Regus, Net Park Philippines

 

In the thick of the Asian financial crisis in 1999, Regus established its very first office space in the Philippines, at The Enterprise Center in Makati. “That was very remarkable timing,” begins Lars Wittig. “Investors, corporations, big companies— regardless of industry—were circumventing not just the Philippines, but also Southeast and East Asia. We did the opposite... It, very quickly, became a very big success for us, but also for The Enterprise Center landlords and of course, the Philippines.” 

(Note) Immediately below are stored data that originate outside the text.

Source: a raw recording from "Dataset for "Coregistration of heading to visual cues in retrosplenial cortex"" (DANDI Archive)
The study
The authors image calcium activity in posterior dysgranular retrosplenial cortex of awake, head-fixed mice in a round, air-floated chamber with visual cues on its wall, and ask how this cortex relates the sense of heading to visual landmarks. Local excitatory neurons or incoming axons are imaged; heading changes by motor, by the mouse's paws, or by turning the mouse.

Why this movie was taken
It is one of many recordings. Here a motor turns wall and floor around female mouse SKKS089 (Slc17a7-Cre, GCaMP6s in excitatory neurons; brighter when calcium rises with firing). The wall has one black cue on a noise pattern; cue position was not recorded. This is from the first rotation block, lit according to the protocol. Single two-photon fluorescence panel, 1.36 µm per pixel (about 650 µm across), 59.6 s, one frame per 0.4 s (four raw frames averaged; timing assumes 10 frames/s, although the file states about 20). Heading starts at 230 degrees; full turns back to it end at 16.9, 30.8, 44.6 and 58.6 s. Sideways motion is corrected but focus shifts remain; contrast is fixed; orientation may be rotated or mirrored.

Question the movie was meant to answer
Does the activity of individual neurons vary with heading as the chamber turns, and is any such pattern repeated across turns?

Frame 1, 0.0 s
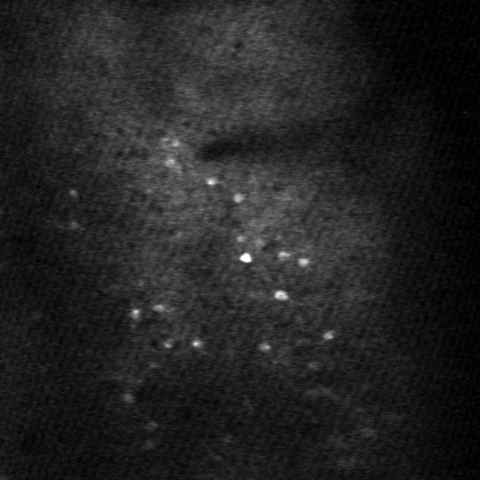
This is a population of excitatory neurons in posterior dysgranular retrosplenial cortex, a region that in other work combines visual input with head-direction signals carried from the anterior thalamus. When a neuron fires, calcium enters through voltage-gated channels and binds GCaMP6s, which brightens within a few hundred milliseconds and fades over a second or more, so each soma reports a smeared, delayed version of its spiking. Here the head stays fixed while the motor turns wall and floor, so changing heading probably reaches the cortex through moving visual cues and the floor shifting under the paws, without the vestibular input that in other work dominates retrosplenial coding of turning speed (PMC8823706). A heading-tuned cell should brighten over the same range of headings on every turn; a cell driven by arousal or movement need not.

At the 230-degree start, about twenty somata, each some 10–15 µm wide, stand out from dim neuropil, the mesh of dendrites and axons whose pooled calcium makes the diffuse haze. One central neuron is far brighter than its neighbours, and another nearby is moderately bright. These may be firing now, but one frame cannot separate activity from strong GCaMP expression or high resting calcium. Many other neurons are probably present but quiet and too dim to see. The dark band is probably the shadow of a surface blood vessel.

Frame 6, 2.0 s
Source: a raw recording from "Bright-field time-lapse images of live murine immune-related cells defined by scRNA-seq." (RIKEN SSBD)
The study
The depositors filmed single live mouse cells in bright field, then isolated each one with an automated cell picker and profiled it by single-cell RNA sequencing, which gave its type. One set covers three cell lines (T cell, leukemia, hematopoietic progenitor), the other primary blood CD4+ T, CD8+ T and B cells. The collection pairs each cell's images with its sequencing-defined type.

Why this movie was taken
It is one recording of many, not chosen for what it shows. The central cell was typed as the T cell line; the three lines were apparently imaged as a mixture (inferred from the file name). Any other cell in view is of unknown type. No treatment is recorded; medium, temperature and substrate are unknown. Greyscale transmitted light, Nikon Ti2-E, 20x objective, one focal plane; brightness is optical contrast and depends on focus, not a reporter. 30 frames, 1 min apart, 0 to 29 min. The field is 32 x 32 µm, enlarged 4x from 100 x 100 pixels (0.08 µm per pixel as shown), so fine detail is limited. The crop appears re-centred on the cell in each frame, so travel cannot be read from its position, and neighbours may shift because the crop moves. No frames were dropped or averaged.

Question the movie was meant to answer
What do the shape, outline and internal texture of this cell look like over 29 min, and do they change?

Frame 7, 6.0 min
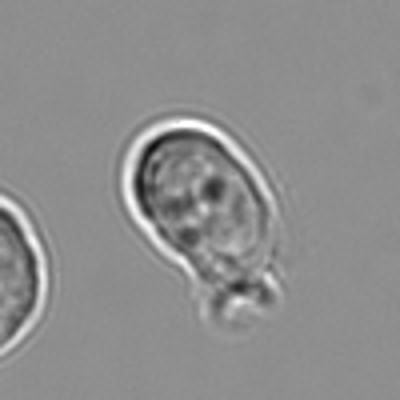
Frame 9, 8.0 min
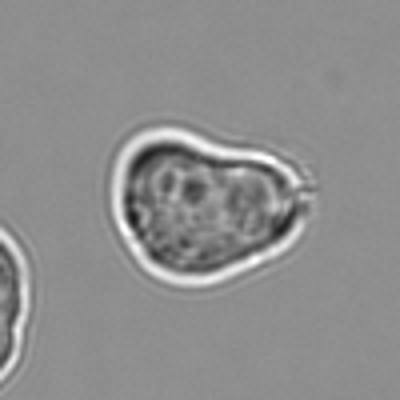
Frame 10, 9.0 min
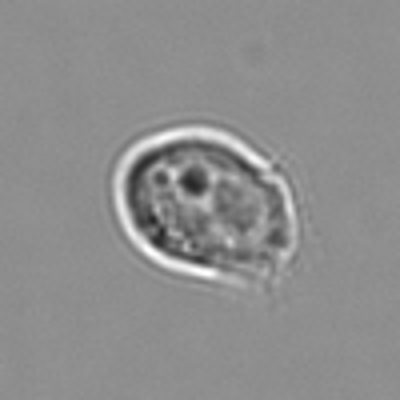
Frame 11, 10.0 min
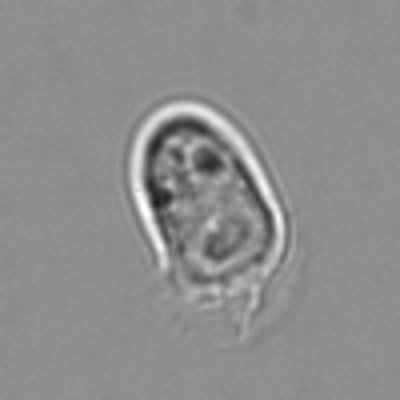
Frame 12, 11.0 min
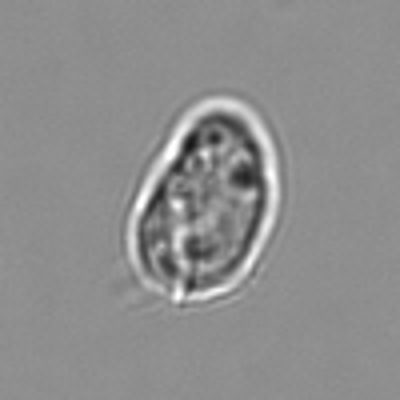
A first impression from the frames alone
The rear acts like a compass: heading survives repeated front collapse and a six-minute pause. From 6 min on, the blunt rear mostly faces the same side of the field, while the front sweeps about a common heading. The largest excursion is at about 12 min. During the 22-28 min pause the front swings to one side (23-25 min), to the other (26-27 min), then back. At 29 min the cell moves off in roughly the direction of the earlier run. This suggests that directional memory lies in a stable rear, not in any single protrusion (inference). A shallow gradient, substrate anisotropy or flow could impose the same heading.

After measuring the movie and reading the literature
Front and rear turn together around one heading
In one of six movies, a crawling mouse T-line cell paused once for about six minutes and then set off again close to its earlier direction, but its rear swung nearly as much as its front, so the movie does not show that the rear stores the direction.

The tests that would decide this claim, neighbour headings in the uncropped field, more pauses, and a perturbation of the rear, cannot be run on this record. The one that can, rear against front bearing, did not separate them.

The count is one pause and one restart, in one cell of six movies. Travel is measurable: the crop's faint background is camera-locked, and cross-correlating it recovers a consistent path. The cell ran 63 um at 44 deg between 15 and 22 min, nearly stopped until 28 min (3.8 um net), and moved 8.6 um at 29 deg in the last minute. So a pause with a roughly kept heading is seen, at about 8% isotropic chance.

The rear-specific claim is not supported. Over 24 frames with hand-placed landmarks the rear's circular SD is 29 deg and the front's 35; the interval on the difference includes zero. Deviations correlate at 0.85 with slope one, and the rear turned to 102 deg with the front at 11-12 min. Against this reading, the rear's autocorrelation is slightly higher, its SD in the pause is lower (21 v 32 deg), and a granule near the rear is steadier still. These are small, and a blunt end gives a steadier bearing than a thin tip. Front swings seem to come a minute before rear swings, but an automated version shows almost no lag.

Both ends spread less than a free rotational walk (p about 0.02-0.03), although a direct test for return to the mean did not clear its null. In frames 1-6, omitted by the finding, the tip swung widely. What holds the heading is untested. Ordinary whole-cell polarity would do it; so would an outside bias. The one neighbour that could be followed moved a similar net distance in a similar direction, though its individual steps differed. In another movie a round progenitor-line cell went 147 um at 63 deg, and the six net headings cluster about 52 deg, on different plates and with some tiny displacements. Halting and shape change suggest crawling, but the heading may have been imposed.

No other opened movie has a comparably polarised cell, so nothing is claimed beyond this cell. No projection or averaging was used; the crop hides the field, and camera-frame motion still contains any dish or stage drift.

The nearest paper opened, PMC7877599, already describes polarity memory held by rear myosin in amoeboid cells; PMC8595366 and PMC2808253 link rear strength or uropod stability to persistence. What is left as new is one six-minute pause in one cell. The record has no motility analysis, and no associated paper was found.

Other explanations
(1) External bias (flow, tilt, gradient, plate or stage drift), alone or added to polarity: 0.35. For: the left neighbour's fitted centre moved 14.3 um right and 16.1 um down over frames 1-15, against 15.4 and 10.1 for this cell, 1 of 1 neighbour that could be followed, seen in 8 frames, identity across the gaps assumed, centre from a partial arc. A round progenitor-line cell with no visible polarity went 147 um at 63 deg. Net headings of 6 cells cluster at 52 deg, R = 0.79, Rayleigh p = 0.018. Against: neighbour and cell steps differ minute by minute (frames 13-14: 6.2,-5.0 v 1.5,-0.2 um); this cell halted for six minutes; 1 of 6 cells went to 137 deg; plates differ and some displacements are tiny.
(2) Rear as an independent compass: 0.1. For: the small differences listed under observation, none decisive (SD interval includes zero). Against: the rear co-rotates with slope one; lag order, if real, is front first. A broad blunt end gives a steadier bearing than a thin tip by geometry, and landmark error was not measured separately for each end.
(3) Chance return in a persistent random walk: n = 1 pause, about 8% if directions were isotropic, higher if persistent. 0.05.
(4) Registration artefact: unlikely.

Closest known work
Nearest: PMC7877599 (opened, passages). A polarity-axis memory of about 2 min in Dictyostelium and other amoeboid cells, through myosin filaments in the rear that suppress pseudopods there while pseudopods vary within the front. Essentially the first reader's idea, with many cells and mutants. Left as new here: at most one T-line cell keeping its axis across one pause of about 6 min; no mechanism.
PMC8595366 (opened, passages): HL60 cells in channels; a strong myosin-II rear refuses new inputs and some cells revert to their original direction after transient stimulation. It cites Prentice-Mott 2016 PNAS (not opened; not found) for directional memory across removal and return of chemoattractant, linked to moesin. Differs: stimulated, confined cells.
PMC2808253 (opened, passages): in CCRF-CEM T cells nocodazole removes the stable uropod 'which could dictate the axis of migration' and raises turning; ROCK inhibition restores both. Differs: no pause or rear/front bearing comparison in the passages read.
PMC2276041 (opened, passages): T cells in 3-D collagen alternate persistent runs with localised scanning.
PMC7237209 (abstract only): T-cell speed and directional persistence are coupled.

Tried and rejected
Automatic rear from halo brightness and front from mean extension gave visibly wrong directions in many frames. Farthest-tip bearing failed in frames 14, 17, 26. Hand landmarks were used instead, placed once and not blind, with 12 px jitter in the bootstrap. The first registration gave empty peaks for some pairs (numerical fault at tiny overlaps), fixed in a check. Specks were recovered in only 3 and 1 frames, too few to prove registration independently. Rear, front and previous velocity predict the next step equally (median error 16, 15, 15 deg); a constant 45 deg does slightly better (12.5; n = 14 steps), though 45 deg was chosen from the same track.
Raw-data handling: no projection or averaging was applied. The re-centred crop does not alter bearings, but excerpting hides the rest of the field, so a shared bias cannot be excluded. One-minute sampling can miss brief reversals, and starting at frame 7 omits the unstable frames 1-6.

Regus, Net Park Philippines

 

Several companies saw an opportunity to “test the waters” in the country and so the flexibility offered by Regus became an attractive selling point. “Luckily, many of them decided the Philippines was a viable market, and these companies would stay with us and wait until the awful times got better,” Wittig narrates. Back then, Regus acted as an incubator for those companies as well as for the Enterprise Center, marking the beginnings of one of Regus’ core principles: inclusive growth. 

 

For Wittig, it helps to be aware of the modern landscape, keeping up with technology, and embracing global trends. Particularly, “The shared economy—that’s the way to go. We believe, very much, that plays into our hands. We believe that we are representing that shared economy as well... That is what we are embracing.” 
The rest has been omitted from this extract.